DB_Functions.php DB_Functions.php
class DB_Functions {
private $db;
// constructor
function __construct() {
require_once 'DB_Connect.php';
// connecting to database
$this->db = new DB_Connect();
$this->db->connect();
// destructor
function __destruct() {
}
/**
* Get user by id and password
*/
public function getUserByIdAndPassword($user_type, $id, $password) {
$t = 'T';
if ($user_type !== $t) {
$result = mysqli_query("SELECT * FROM smiths WHERE id = '$id'") or die(mysqli_error());
} else {
$result = mysqli_query("SELECT * FROM traders WHERE id = '$id'") or die(mysqli_error());
}
// check for result
$no_of_rows = mysqli_num_rows($result);
if ($no_of_rows > 0) {
$result = mysqli_fetch_array($result);
$retrieved_password = $result['password'];
// check for password equality
if ($retrieved_password == $password) {
return $result;
}
} else {
// user not found
return false;
}
}
} }
And finally this class manages the msql connection, I think I need the $con from here for the previous mysqli_query? 最后这个类管理msql连接,我想我需要来自这里的$ con以用于之前的mysqli_query? I'm not sure how to call it. 我不知道怎么称呼它。
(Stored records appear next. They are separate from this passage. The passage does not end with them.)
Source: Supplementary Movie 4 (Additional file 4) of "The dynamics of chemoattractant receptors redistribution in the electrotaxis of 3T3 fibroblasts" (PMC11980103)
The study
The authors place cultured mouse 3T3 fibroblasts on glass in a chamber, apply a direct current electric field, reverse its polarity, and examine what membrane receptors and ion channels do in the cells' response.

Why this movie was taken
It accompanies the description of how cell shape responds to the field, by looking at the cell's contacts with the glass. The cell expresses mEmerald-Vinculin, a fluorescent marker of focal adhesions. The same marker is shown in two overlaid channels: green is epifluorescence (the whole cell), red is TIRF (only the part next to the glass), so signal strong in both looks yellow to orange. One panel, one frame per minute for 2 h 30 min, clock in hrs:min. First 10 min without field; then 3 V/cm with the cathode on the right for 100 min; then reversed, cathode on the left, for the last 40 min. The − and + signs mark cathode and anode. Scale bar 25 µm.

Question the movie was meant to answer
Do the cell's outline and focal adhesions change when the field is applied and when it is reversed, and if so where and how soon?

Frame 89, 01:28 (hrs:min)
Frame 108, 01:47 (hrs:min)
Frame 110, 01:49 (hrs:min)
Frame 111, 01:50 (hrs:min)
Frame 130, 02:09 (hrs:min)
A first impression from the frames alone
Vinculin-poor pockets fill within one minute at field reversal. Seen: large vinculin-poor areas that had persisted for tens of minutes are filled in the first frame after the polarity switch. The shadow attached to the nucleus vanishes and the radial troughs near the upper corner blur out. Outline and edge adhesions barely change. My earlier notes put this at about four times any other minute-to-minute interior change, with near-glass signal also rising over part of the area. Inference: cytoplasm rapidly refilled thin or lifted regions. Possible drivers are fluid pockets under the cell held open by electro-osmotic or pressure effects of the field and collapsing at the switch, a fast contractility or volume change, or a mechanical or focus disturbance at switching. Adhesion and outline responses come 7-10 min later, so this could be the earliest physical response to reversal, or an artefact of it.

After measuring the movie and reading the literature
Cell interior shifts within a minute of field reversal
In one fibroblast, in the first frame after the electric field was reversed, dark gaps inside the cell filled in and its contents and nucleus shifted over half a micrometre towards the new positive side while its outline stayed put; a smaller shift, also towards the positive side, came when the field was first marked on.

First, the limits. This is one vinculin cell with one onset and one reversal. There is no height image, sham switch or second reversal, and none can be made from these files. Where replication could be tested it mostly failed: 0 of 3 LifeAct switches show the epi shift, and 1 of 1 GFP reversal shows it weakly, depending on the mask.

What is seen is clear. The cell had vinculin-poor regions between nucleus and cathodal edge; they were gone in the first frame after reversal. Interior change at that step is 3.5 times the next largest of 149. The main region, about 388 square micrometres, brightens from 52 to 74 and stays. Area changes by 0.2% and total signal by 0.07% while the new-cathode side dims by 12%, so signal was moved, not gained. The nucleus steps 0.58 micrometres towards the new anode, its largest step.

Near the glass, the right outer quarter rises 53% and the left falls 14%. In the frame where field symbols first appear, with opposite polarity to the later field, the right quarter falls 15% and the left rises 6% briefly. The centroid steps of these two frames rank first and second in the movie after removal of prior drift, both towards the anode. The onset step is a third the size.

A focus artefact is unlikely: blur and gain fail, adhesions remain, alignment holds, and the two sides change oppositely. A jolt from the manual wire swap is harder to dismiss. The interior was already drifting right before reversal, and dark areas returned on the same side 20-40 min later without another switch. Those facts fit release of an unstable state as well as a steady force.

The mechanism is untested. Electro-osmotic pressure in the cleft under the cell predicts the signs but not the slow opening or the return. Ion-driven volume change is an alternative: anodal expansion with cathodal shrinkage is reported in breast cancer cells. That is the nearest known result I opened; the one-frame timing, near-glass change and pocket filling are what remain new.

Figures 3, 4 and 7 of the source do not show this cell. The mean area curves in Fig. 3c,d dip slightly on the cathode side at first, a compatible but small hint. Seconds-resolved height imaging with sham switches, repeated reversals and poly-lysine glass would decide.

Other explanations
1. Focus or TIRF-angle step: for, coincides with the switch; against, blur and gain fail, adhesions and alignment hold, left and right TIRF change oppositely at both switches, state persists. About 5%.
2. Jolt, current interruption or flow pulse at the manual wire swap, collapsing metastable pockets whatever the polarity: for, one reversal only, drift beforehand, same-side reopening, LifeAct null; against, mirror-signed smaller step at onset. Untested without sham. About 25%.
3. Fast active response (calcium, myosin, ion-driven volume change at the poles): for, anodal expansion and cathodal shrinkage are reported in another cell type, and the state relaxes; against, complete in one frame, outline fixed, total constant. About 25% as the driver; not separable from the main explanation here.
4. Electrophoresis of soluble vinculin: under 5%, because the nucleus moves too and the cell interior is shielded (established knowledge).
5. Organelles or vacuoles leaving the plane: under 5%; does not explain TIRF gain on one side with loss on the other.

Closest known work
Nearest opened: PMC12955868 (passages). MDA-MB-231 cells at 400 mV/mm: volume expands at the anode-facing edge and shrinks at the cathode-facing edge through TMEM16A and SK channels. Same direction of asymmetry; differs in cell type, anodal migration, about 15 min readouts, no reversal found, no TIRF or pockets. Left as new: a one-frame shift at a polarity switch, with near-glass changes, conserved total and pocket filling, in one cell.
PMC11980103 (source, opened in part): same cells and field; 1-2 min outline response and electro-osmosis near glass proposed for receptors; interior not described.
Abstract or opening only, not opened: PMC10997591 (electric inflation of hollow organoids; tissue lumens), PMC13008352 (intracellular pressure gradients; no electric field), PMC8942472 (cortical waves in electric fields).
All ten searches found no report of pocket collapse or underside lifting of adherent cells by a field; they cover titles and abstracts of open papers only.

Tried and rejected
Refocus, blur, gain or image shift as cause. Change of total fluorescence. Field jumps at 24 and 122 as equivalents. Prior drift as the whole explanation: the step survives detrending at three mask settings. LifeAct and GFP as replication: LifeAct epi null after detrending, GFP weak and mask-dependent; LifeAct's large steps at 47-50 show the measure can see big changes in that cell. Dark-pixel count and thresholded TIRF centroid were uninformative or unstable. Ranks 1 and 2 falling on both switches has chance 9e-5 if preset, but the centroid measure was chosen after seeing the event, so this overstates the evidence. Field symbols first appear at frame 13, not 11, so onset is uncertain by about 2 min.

DB_Connect.php DB_Connect.php
class DB_Connect {
// constructor
function __construct() {
}
// destructor
function __destruct() {
// $this->close();
}
// Connecting to database
public function connect() {
require_once 'include/Config.php';
// connecting to mysql
$con = mysqli_connect(DB_HOST, DB_USER, DB_PASSWORD);
// Check connection
if (!$con)
{
die("Connection error: " . mysqli_connect_error());
}
// selecting database
mysqli_select_db($con, DB_DATABASE) or die(mysqli_connect_error());
// return database handler
return $con;
}
// Closing database connection
public function close() {
mysqli_close();
}
} }
Could anyone help set me in the right direction? 任何人都可以帮助我朝着正确的方向前进吗? The JSON response is coming back with the error; JSON响应随着错误而回复;
W/System.err: org.json.JSONException: End of input at character 0 W / System.err:org.json.JSONException:字符0处的输入结束
[EDIT] [编辑]
Alright so I have taken the following lines from DB_Connect.php and put them into the method in DB_Functions.php. 好吧,我从DB_Connect.php中取出以下几行,并将它们放入DB_Functions.php中的方法中。
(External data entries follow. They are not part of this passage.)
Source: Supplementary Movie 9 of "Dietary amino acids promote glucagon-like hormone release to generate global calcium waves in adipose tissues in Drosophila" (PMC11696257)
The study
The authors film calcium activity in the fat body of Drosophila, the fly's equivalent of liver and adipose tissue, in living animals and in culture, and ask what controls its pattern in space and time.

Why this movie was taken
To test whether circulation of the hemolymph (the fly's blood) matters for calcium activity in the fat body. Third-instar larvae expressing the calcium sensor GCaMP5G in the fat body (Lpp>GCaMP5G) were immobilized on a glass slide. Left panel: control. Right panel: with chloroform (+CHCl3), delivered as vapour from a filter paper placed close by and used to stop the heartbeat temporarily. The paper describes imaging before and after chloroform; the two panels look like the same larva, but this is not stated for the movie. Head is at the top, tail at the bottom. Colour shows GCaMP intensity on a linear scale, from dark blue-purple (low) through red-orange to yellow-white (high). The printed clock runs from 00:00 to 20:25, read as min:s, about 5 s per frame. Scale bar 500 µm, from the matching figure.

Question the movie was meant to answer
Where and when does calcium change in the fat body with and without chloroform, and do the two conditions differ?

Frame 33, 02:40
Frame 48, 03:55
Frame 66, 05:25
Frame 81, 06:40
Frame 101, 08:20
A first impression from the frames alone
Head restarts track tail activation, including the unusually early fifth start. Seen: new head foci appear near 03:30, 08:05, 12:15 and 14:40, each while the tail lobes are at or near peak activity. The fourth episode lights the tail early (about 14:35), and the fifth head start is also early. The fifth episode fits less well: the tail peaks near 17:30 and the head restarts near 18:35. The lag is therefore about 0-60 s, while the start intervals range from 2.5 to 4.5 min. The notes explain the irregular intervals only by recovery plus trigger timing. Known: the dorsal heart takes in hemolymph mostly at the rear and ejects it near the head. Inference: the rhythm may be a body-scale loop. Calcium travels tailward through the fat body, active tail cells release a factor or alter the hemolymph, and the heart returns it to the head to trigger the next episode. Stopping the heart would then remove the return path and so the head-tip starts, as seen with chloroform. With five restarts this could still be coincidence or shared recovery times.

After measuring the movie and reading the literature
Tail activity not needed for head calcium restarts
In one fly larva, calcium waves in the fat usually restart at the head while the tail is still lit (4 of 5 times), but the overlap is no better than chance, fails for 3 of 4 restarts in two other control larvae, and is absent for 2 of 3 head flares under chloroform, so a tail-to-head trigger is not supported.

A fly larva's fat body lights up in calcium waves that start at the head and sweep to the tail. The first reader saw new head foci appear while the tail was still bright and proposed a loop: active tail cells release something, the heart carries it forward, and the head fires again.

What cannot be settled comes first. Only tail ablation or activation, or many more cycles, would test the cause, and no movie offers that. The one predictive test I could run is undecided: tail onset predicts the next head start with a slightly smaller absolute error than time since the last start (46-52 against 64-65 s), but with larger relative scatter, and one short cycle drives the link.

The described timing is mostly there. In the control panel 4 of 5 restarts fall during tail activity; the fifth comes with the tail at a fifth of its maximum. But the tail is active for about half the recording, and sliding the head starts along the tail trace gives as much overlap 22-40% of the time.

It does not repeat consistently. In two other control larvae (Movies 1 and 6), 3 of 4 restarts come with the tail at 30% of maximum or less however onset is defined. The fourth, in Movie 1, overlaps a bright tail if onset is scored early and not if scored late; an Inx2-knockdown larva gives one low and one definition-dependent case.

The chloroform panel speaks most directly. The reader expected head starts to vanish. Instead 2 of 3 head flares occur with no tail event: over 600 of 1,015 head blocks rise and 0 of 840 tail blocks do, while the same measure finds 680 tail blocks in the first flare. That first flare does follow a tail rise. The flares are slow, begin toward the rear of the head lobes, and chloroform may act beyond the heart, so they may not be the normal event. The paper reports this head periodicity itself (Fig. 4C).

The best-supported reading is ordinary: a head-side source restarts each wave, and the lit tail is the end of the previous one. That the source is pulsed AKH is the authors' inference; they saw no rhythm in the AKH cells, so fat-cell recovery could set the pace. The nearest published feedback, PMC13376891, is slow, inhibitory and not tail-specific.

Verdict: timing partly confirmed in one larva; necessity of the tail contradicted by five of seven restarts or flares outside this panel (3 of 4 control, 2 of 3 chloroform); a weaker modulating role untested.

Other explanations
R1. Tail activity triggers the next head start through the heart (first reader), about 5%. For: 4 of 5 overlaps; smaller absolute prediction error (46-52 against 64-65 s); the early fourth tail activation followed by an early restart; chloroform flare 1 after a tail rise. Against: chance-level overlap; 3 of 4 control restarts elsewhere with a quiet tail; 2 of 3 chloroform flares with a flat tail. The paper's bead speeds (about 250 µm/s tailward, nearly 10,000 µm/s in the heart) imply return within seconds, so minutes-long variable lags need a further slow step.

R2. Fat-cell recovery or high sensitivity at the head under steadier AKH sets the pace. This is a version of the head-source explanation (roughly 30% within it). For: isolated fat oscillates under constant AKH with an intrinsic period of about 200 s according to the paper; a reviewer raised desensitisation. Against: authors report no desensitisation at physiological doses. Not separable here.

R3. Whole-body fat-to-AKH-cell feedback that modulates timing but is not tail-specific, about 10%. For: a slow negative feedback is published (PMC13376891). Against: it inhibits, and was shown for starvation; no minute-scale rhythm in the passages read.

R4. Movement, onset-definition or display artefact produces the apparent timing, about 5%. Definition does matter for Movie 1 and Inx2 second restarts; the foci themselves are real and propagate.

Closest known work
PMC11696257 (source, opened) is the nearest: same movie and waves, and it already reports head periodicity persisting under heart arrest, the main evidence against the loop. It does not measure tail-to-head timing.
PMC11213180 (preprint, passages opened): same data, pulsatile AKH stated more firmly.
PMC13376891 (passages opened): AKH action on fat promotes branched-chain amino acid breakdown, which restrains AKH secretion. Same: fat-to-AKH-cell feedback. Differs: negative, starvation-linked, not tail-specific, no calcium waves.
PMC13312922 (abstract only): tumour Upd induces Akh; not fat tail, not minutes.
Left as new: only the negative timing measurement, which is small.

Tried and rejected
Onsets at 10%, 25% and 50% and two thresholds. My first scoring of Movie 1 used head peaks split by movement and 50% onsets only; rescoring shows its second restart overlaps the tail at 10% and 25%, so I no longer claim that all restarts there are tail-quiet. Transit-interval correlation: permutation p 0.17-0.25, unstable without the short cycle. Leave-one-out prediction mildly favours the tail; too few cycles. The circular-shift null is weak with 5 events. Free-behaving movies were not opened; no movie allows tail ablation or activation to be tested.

$con = mysqli_connect(DB_HOST, DB_USER, DB_PASSWORD);
mysqli_select_db($con, DB_DATABASE) or die(mysqli_connect_error());
This then allows me to fix the syntax of msqli_query as so; 然后,这允许我修复msqli_query的语法;
$result = mysqli_query($con, "SELECT * FROM smiths WHERE id = '$id'") or die(mysqli_error());
This has fixed my issue, however hacky/messy it may seem. 这解决了我的问题,但看起来很乱/乱。
I have taken the following lines from DB_Connect.php and put them into the method 'getUserByIdAndPassword' in DB_Functions.php. 我从DB_Connect.php中取了以下几行,并将它们放入DB_Functions.php中的方法'getUserByIdAndPassword'中。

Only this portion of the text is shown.